Berater geraten dadurch in ein Dilemma, denn eigentlich können sie bei Aids-Hypochondern nie „das Richtige“ tun. Diese schaffen es, auch erfahrene Berater zu verunsichern und sie mit ihren Ängsten und Zweifeln „anzustecken“. Zurück bleiben Hilflosigkeit, Ohnmacht und Frustration. „Wir müssen Beraterinnen und Beratern vermitteln, dass die Hypochondrie eine schwere seelische Störung ist, die sich in einem Telefongespräch nicht beeinflussen lässt. Allein dieses Wissen kann sie schon entlasten“, erklärt Karl Lemmen, DAH-Referent für Psychosoziales und Qualitätssicherung.

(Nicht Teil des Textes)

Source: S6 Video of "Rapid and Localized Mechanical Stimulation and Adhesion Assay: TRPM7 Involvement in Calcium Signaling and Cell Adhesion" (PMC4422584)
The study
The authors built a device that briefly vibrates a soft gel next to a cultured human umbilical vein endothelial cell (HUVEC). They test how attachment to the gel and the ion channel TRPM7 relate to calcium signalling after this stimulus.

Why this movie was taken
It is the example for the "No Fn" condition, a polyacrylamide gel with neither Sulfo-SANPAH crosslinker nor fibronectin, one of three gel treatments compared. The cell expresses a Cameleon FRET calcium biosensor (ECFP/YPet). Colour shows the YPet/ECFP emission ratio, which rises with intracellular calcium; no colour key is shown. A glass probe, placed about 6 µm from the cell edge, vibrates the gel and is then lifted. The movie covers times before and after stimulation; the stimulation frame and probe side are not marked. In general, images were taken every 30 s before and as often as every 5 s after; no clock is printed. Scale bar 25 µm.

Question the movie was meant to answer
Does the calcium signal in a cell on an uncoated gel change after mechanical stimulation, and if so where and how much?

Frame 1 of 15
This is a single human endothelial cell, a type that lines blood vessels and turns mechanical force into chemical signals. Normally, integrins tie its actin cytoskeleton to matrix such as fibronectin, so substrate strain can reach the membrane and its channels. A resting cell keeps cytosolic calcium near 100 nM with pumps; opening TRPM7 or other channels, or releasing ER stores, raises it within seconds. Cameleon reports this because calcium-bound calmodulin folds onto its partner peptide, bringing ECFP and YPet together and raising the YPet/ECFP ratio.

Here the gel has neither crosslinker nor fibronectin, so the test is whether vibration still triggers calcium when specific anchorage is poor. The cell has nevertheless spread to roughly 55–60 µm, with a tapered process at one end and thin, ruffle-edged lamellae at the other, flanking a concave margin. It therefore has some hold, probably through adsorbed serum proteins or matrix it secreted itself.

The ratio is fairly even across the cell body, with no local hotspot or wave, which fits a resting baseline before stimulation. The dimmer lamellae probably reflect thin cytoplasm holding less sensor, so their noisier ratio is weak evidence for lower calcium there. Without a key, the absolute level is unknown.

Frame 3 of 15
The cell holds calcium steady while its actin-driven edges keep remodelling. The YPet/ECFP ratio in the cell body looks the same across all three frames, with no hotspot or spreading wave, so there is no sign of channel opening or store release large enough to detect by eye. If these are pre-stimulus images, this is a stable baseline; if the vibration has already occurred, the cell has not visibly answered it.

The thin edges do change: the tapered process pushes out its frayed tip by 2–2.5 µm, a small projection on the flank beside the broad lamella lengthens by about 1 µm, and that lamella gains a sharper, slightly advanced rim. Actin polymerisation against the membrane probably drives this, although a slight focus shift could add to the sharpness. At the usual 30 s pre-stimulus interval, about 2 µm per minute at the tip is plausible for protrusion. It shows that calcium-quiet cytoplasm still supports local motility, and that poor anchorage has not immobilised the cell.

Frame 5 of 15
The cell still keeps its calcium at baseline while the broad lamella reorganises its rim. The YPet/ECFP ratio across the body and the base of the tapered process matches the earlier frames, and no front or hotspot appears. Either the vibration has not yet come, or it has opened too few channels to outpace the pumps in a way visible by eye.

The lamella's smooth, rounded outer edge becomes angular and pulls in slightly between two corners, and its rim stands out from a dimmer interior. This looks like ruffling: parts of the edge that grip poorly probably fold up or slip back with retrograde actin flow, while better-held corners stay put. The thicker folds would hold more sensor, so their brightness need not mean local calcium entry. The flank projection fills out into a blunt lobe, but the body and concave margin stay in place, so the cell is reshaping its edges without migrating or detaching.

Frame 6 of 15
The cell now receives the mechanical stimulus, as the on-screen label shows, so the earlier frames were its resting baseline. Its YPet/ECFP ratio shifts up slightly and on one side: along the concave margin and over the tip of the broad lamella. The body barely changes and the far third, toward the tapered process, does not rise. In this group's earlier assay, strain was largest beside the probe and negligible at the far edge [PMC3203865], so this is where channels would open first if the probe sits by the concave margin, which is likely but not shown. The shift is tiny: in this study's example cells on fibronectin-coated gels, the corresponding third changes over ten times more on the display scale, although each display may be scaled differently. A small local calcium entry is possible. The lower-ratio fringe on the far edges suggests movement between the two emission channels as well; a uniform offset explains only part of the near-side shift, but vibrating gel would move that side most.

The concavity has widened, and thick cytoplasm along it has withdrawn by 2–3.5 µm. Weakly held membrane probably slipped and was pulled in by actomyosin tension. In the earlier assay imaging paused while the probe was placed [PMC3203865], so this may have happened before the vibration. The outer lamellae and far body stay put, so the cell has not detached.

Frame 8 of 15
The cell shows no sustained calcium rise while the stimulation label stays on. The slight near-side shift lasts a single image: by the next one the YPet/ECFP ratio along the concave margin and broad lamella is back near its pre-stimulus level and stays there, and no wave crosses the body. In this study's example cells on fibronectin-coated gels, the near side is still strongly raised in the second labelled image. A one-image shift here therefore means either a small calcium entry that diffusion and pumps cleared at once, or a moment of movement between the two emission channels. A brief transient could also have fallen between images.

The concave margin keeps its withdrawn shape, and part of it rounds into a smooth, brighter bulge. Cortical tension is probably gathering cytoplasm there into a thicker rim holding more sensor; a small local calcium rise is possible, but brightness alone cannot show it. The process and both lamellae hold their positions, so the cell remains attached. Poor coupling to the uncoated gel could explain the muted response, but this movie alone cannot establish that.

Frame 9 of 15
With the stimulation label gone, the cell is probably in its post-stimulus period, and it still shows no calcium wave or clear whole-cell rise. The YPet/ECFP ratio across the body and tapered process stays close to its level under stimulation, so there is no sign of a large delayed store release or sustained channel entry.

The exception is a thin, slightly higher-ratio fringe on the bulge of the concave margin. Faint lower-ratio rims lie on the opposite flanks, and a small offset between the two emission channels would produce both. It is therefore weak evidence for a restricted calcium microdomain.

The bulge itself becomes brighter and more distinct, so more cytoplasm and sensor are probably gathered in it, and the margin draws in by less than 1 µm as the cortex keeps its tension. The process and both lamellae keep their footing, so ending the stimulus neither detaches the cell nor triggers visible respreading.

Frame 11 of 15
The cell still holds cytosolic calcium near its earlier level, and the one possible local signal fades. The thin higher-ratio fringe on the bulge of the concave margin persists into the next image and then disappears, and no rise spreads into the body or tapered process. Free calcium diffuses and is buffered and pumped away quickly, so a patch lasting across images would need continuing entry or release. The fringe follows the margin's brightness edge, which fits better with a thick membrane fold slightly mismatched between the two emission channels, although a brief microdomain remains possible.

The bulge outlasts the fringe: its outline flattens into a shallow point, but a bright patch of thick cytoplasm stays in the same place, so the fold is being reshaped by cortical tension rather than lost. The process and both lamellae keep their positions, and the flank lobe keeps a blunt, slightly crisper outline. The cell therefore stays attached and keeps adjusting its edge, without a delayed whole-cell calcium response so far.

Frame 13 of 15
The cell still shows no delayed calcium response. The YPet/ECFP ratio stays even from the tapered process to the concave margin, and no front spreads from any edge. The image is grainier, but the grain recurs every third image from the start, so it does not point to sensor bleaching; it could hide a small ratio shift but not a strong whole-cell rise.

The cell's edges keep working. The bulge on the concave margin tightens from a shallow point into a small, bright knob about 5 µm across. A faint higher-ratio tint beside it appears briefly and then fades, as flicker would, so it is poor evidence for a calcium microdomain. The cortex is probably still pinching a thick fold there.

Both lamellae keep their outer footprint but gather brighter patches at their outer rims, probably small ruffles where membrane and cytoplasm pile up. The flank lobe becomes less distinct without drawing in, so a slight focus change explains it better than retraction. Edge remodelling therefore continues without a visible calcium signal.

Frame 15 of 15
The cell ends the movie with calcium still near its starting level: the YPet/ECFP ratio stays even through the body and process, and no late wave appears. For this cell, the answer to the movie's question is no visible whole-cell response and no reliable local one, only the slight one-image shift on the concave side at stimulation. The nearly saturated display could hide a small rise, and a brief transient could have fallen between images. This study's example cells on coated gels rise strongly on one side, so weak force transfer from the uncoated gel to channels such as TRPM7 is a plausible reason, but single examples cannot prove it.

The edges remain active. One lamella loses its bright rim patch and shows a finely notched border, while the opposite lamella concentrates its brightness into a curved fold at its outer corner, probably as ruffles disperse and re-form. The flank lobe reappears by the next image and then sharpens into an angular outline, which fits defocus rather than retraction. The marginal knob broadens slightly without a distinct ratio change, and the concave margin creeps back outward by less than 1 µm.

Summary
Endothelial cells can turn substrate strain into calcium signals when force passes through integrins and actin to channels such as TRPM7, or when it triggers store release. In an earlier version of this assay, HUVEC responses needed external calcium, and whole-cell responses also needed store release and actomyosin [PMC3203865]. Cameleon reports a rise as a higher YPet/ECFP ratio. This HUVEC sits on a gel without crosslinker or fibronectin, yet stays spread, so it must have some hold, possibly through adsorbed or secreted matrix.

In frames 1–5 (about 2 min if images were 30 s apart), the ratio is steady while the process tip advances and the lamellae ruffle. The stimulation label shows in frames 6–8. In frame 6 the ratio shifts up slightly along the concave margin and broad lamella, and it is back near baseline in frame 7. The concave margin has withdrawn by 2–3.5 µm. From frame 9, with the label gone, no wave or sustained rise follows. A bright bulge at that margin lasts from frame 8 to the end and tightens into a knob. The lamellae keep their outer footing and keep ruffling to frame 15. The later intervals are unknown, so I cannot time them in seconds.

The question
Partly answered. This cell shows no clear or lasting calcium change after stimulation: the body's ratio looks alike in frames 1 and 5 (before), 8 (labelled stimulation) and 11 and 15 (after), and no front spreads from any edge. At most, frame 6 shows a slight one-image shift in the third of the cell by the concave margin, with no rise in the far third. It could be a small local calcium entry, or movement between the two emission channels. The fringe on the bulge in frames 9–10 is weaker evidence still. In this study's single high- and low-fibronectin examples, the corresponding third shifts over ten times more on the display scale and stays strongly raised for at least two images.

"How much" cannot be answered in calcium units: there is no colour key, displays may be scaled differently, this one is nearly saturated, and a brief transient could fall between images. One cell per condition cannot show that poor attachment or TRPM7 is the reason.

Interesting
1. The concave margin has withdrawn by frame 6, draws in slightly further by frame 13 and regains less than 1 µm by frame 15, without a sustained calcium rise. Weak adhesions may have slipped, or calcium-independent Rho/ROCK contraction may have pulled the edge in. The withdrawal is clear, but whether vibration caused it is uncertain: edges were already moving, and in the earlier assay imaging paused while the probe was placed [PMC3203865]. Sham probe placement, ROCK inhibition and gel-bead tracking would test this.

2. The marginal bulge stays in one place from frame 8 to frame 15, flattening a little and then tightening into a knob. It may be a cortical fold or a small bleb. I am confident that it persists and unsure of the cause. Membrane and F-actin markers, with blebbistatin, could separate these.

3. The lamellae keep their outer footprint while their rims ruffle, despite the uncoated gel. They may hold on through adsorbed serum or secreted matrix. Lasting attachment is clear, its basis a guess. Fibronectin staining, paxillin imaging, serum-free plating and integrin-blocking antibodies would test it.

„Wir können ihnen lediglich zuhören und hoffen, dass sie dadurch etwas Erleichterung erfahren“

Zugleich gibt man den Schulungsteilnehmern Strategien mit auf den Weg, die den Umgang mit Aids-Hypochondern erleichtern. „Klare, knappe Infos geben und es dabei belassen“, lautet eine von ihnen. „Diese Anrufer kann man nicht überzeugen, dass sie nicht krank sind und ihre Aids-Angst daher unbegründet ist. Wir können ihnen lediglich zuhören und hoffen, dass sie dadurch etwas Erleichterung erfahren“, sagt Karl Lemmen, der die Schulung konzipiert hat. „Berater können allenfalls kleine Anstöße geben, indem sie das Gespräch weg von den Symptomen und hin zu den Ängsten des Anrufers lenken. Hilfreich kann auch ein vorsichtiger Hinweis auf die Möglichkeit einer Psychotherapie sein.“

Solche Strategien sind zwar hilfreich. Aber auch wenn man sie anwendet, bleibt das Gespräch mit Aids-Hypochondern anstrengend. Für Telefonberaterinnen und -berater ist es daher wichtig, Grenzen zu setzen, indem sie z. B. das Gespräch zeitlich befristen – und sich immer wieder bewusst zu machen, dass sie manchmal einfach nicht helfen können.